Goal of the exercise: Below are some records. Print exactly the lines between the one holding "Does expressing Puc1" and the one holding "Continued from: Frame 52, 08:30 hr:min", inclusive, and nothing else.

[Data entries]

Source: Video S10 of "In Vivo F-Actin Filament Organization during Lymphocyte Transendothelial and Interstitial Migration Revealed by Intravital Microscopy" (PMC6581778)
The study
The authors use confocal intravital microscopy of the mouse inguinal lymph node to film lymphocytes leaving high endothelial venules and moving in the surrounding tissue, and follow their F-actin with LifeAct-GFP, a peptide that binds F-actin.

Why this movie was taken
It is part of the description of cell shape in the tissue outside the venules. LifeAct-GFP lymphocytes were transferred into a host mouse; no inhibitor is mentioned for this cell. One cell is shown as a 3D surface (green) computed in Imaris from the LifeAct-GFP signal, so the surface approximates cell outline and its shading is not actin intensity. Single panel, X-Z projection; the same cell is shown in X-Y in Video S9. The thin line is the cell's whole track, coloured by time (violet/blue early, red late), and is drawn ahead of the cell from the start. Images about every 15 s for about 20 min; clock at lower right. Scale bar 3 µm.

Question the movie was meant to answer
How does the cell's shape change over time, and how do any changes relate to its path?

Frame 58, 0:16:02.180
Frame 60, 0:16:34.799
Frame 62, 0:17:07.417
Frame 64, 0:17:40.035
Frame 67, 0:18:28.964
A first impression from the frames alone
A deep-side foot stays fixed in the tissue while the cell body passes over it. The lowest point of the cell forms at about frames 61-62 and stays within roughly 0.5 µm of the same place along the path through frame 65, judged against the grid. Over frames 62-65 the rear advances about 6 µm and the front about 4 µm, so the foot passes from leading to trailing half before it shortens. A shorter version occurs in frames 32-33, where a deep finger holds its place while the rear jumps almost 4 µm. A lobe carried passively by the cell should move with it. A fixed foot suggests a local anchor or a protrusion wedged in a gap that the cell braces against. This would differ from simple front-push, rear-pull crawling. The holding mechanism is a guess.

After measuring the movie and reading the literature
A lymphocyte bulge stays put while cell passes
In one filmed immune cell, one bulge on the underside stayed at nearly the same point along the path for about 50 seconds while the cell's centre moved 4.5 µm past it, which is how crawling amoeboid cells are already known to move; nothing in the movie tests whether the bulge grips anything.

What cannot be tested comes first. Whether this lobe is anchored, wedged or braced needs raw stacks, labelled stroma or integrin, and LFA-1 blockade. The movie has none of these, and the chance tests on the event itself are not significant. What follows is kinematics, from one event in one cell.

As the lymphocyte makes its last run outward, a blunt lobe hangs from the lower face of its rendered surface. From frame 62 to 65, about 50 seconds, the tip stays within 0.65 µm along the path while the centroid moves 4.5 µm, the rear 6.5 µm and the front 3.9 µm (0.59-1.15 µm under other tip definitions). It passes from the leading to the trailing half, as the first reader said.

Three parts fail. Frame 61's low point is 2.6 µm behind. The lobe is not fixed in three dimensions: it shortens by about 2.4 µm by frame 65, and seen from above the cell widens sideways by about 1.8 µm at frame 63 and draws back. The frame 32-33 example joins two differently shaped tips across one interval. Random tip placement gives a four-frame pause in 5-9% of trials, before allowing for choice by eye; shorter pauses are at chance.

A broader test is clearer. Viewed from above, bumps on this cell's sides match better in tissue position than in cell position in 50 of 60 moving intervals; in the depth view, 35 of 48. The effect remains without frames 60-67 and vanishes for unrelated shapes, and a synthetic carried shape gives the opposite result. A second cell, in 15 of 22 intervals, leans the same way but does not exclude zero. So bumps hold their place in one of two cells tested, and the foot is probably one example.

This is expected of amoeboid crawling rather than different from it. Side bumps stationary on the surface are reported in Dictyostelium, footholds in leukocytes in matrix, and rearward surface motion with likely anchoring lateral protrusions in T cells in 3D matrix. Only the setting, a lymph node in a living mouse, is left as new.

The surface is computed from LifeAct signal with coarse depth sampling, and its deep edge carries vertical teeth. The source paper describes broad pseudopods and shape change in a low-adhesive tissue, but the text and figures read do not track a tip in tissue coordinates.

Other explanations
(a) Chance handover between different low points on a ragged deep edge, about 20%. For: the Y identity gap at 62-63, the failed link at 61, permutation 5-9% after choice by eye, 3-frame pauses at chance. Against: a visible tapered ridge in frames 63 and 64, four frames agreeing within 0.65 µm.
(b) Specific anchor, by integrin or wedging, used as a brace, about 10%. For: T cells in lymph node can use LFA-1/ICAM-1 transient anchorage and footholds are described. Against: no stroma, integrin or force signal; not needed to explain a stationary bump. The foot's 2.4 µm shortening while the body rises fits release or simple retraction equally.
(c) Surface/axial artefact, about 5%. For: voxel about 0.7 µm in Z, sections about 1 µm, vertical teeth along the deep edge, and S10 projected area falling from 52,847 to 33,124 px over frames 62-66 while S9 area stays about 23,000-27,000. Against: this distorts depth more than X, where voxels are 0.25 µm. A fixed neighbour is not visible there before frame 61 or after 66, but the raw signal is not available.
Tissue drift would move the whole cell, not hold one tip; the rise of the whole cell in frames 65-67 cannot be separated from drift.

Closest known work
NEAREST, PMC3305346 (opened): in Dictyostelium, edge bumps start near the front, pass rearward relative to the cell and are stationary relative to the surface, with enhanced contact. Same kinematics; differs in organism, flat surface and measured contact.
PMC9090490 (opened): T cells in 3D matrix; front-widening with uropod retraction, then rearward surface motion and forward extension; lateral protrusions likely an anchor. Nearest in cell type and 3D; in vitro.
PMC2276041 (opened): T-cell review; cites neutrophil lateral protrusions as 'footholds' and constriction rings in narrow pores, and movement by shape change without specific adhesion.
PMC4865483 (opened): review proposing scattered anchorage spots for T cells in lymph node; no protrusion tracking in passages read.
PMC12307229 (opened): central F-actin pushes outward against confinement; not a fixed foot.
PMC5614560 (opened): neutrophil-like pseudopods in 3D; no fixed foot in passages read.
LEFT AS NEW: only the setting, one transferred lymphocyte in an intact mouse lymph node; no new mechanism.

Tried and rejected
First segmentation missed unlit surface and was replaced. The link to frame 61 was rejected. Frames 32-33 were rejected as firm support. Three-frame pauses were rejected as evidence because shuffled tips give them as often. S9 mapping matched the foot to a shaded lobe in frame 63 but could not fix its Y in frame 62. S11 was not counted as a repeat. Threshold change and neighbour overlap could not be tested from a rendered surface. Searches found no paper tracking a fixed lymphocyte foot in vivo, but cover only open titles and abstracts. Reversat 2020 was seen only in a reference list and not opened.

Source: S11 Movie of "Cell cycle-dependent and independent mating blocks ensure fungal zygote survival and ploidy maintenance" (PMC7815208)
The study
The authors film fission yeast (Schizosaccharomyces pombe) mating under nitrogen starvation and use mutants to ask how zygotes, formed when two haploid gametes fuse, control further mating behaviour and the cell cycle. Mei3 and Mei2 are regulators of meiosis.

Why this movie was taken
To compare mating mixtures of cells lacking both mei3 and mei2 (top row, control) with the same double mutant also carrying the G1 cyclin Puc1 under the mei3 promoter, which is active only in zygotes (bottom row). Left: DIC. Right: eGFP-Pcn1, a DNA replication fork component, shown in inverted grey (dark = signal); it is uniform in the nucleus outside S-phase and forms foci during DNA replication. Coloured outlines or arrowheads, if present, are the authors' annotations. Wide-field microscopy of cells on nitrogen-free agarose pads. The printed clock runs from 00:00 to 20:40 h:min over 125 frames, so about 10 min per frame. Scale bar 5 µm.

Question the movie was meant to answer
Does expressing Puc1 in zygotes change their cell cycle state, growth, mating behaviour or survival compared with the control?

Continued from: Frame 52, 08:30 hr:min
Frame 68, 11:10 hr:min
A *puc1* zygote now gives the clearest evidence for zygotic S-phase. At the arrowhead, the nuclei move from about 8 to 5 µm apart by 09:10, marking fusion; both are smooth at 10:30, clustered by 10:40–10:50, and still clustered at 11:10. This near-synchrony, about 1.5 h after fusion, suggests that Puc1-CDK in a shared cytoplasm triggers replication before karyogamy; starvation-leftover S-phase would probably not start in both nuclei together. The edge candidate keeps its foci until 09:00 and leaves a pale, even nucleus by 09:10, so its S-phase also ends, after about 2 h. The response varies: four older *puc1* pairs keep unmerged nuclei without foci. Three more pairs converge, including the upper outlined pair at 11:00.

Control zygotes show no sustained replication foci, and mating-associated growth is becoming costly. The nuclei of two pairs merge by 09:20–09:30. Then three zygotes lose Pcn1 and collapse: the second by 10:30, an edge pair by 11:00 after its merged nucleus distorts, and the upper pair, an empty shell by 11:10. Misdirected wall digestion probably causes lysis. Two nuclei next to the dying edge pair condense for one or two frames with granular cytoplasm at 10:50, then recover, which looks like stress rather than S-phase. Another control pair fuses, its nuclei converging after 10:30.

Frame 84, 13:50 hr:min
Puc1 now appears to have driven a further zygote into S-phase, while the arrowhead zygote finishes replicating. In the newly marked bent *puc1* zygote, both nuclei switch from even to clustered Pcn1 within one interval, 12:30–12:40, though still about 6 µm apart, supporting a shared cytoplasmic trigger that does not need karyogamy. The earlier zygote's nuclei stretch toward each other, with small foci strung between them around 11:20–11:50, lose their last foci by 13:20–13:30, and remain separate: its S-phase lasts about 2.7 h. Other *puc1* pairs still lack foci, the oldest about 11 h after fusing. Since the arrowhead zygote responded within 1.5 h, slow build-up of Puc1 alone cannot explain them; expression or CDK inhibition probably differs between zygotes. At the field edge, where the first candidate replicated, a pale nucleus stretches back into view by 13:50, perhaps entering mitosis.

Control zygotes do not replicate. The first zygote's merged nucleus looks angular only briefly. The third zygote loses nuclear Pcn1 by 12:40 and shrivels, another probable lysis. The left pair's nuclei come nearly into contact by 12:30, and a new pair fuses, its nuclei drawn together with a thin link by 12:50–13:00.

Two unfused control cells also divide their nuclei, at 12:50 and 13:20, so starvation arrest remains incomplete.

Result below:
Does expressing Puc1 in zygotes change their cell cycle state, growth, mating behaviour or survival compared with the control?

Continued from: Frame 52, 08:30 hr:min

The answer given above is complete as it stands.